The key to attracting amphibians is to create a suitable habitat for them.
Ladybugs
Ladybugs, also known as lady beetles or ladybird beetles, are some of the most famously beneficial garden insects. They're beloved not just for their iconic appearance, but also for preying on aphids, scale insects, leafhoppers, mites and other crop pests.
Green lacewings
Like ladybugs, green lacewings are important predators of soft-bodied insects and insect eggs, according to University of Kentucky entomologist Ric Bessin, who writes that, while underappreciated, "their contribution to insect control is immense."
Snakes
Snakes and lizards
Snakes have a knack for scaring people, making it hard for some gardeners to accept them as allies.
Garter snakes, for example, are known to prey on crop-damaging herbivores like slugs, snails, and grasshoppers, as well as larger pests like rodents.
If you just can't tolerate snakes, some other reptiles fill a similar ecological role. Many lizards, for example, feed on slugs, snails, and leaf-munching insects like beetles, caterpillars, and grasshoppers.
Turtles
Turtles have wide-ranging diets that may be largely vegetarian, but certain types — like North American box turtles — also eat garden pests such as snails, slugs, and beetles.
Spiders
Like bats and snakes, spiders are unfairly typecast as scary. Their venom is meant for much smaller prey, including insects that cause more trouble than any arachnid.
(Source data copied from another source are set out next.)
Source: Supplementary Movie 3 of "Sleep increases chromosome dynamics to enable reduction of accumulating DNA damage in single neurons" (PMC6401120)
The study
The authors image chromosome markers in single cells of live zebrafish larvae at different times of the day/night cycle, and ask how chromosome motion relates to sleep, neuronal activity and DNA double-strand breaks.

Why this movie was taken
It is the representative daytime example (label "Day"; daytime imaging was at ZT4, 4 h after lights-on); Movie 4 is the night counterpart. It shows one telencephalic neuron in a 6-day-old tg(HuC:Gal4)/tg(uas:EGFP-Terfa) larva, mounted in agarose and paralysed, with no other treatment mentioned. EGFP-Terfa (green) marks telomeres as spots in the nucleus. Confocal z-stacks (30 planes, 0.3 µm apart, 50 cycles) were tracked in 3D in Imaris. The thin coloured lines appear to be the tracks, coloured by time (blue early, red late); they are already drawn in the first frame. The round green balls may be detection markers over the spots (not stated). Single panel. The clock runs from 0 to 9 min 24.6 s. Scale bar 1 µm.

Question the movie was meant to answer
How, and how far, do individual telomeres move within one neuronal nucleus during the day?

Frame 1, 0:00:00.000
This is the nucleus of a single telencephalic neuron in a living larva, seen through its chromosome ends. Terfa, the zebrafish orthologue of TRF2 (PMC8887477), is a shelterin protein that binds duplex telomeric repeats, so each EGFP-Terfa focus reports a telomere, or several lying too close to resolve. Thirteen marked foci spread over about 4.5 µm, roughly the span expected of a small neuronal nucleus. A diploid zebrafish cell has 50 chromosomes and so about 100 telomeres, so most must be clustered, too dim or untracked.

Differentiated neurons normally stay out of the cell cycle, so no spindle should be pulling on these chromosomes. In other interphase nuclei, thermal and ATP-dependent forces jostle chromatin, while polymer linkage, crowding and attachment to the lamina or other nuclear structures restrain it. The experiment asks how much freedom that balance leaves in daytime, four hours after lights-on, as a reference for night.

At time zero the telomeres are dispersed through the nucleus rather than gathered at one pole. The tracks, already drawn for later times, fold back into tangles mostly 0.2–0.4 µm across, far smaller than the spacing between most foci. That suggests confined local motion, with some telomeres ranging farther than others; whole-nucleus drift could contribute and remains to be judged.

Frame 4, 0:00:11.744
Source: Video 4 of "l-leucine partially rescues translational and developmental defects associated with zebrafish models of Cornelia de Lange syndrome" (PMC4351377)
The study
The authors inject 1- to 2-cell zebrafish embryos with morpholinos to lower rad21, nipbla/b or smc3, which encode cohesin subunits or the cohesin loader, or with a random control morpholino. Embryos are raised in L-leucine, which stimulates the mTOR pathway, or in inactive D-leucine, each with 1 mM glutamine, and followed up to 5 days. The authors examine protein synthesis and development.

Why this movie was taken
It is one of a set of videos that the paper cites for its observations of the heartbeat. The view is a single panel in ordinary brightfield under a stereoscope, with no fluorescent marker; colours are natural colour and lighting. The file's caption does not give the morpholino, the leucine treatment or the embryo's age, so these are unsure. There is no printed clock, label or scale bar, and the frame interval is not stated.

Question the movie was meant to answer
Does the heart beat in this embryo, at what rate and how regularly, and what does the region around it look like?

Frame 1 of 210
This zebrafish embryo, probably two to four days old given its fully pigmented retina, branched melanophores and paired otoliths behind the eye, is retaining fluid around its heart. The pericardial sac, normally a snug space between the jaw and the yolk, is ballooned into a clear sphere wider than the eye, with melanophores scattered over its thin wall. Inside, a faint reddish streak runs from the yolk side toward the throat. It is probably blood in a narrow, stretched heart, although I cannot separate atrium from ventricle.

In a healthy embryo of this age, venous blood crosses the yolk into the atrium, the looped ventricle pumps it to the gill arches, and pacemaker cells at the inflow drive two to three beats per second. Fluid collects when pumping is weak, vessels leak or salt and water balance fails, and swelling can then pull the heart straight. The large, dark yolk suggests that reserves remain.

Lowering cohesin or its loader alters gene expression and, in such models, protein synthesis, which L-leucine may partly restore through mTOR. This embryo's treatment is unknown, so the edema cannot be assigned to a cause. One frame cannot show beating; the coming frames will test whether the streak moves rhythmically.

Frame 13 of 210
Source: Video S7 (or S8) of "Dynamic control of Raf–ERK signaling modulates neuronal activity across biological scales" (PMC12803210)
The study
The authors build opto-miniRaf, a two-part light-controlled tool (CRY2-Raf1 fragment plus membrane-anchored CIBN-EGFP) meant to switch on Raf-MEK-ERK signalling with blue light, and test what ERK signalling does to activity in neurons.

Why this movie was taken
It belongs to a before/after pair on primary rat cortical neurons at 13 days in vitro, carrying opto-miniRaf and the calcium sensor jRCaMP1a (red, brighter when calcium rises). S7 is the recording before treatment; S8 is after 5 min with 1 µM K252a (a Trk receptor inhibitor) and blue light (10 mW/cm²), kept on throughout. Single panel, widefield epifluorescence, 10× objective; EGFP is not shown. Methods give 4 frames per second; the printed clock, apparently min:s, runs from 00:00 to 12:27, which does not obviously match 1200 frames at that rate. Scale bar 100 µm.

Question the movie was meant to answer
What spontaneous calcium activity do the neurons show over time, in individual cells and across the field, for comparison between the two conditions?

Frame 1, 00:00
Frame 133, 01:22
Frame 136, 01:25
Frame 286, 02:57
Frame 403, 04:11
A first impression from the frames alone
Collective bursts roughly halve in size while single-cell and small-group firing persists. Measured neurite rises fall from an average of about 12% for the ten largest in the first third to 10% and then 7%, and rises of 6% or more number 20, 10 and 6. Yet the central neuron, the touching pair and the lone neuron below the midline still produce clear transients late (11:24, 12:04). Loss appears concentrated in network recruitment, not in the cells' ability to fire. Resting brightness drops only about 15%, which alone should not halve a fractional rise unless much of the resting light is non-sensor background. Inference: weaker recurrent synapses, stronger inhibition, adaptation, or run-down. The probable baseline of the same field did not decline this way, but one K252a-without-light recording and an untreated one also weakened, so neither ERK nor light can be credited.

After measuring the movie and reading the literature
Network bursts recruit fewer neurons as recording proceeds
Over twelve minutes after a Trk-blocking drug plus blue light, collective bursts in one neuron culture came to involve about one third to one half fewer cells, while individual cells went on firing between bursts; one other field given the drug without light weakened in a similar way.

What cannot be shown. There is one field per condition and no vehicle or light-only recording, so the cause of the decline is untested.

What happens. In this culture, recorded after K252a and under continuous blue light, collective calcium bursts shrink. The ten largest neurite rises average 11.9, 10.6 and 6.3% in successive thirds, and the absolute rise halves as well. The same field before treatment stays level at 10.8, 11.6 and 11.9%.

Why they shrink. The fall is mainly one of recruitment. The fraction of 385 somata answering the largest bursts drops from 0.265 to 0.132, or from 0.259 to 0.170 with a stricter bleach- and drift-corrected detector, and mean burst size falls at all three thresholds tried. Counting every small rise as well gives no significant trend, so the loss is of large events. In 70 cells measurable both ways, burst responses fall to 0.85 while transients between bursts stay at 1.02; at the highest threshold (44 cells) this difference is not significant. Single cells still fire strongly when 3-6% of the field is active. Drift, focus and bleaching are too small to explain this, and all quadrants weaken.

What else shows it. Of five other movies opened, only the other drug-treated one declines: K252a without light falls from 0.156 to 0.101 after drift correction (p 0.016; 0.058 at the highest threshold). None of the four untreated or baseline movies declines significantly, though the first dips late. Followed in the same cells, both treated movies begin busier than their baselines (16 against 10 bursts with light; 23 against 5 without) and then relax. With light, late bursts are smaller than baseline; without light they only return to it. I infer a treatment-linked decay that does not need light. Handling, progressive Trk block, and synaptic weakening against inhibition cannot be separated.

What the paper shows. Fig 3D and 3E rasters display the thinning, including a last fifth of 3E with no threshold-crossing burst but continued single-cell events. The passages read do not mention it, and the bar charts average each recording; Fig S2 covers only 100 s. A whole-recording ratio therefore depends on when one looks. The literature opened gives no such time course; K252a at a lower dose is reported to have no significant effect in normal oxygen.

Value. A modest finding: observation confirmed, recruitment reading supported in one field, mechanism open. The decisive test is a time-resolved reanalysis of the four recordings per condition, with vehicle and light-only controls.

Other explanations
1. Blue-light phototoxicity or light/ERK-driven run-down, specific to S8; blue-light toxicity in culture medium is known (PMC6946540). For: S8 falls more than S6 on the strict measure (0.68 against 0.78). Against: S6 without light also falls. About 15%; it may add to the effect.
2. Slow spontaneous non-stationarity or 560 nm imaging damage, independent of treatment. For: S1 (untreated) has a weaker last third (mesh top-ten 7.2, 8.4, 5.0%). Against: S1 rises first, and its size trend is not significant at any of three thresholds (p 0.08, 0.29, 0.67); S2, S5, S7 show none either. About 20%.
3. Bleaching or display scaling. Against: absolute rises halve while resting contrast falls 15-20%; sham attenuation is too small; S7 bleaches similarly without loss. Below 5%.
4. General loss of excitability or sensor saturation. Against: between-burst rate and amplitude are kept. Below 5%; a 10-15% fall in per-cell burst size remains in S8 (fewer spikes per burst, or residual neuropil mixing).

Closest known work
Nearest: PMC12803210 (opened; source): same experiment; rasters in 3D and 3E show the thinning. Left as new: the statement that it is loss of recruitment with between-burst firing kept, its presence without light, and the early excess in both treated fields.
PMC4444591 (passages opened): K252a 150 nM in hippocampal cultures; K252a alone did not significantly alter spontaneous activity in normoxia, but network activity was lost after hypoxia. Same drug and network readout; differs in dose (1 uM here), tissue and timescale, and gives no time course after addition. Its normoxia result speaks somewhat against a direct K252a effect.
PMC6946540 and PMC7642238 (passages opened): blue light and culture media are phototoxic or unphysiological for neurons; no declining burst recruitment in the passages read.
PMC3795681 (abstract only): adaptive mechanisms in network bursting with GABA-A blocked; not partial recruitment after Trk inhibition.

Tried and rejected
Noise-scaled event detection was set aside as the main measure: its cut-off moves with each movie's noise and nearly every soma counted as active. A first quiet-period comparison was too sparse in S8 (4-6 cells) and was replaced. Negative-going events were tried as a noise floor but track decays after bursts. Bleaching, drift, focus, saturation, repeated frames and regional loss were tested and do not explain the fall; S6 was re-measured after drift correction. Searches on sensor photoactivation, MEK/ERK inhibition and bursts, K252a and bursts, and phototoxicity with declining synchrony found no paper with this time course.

House spiders patrol our homes for pests like flies, mosquitoes, fleas, and roaches, and outdoor spiders can play even more valuable roles in farms and gardens.
Wasps
Wasps are a diverse group of insects, with some offering more perks than others.
Certain parasitoid wasps are used as biological control agents to combat major agricultural pests.
Garden
Some of these animals are known to be predators and pests but we should not outweigh their benefit in nature. We should also consider and respect the cycle of the food chain.
“Every single living thing is food to at least one living thing.”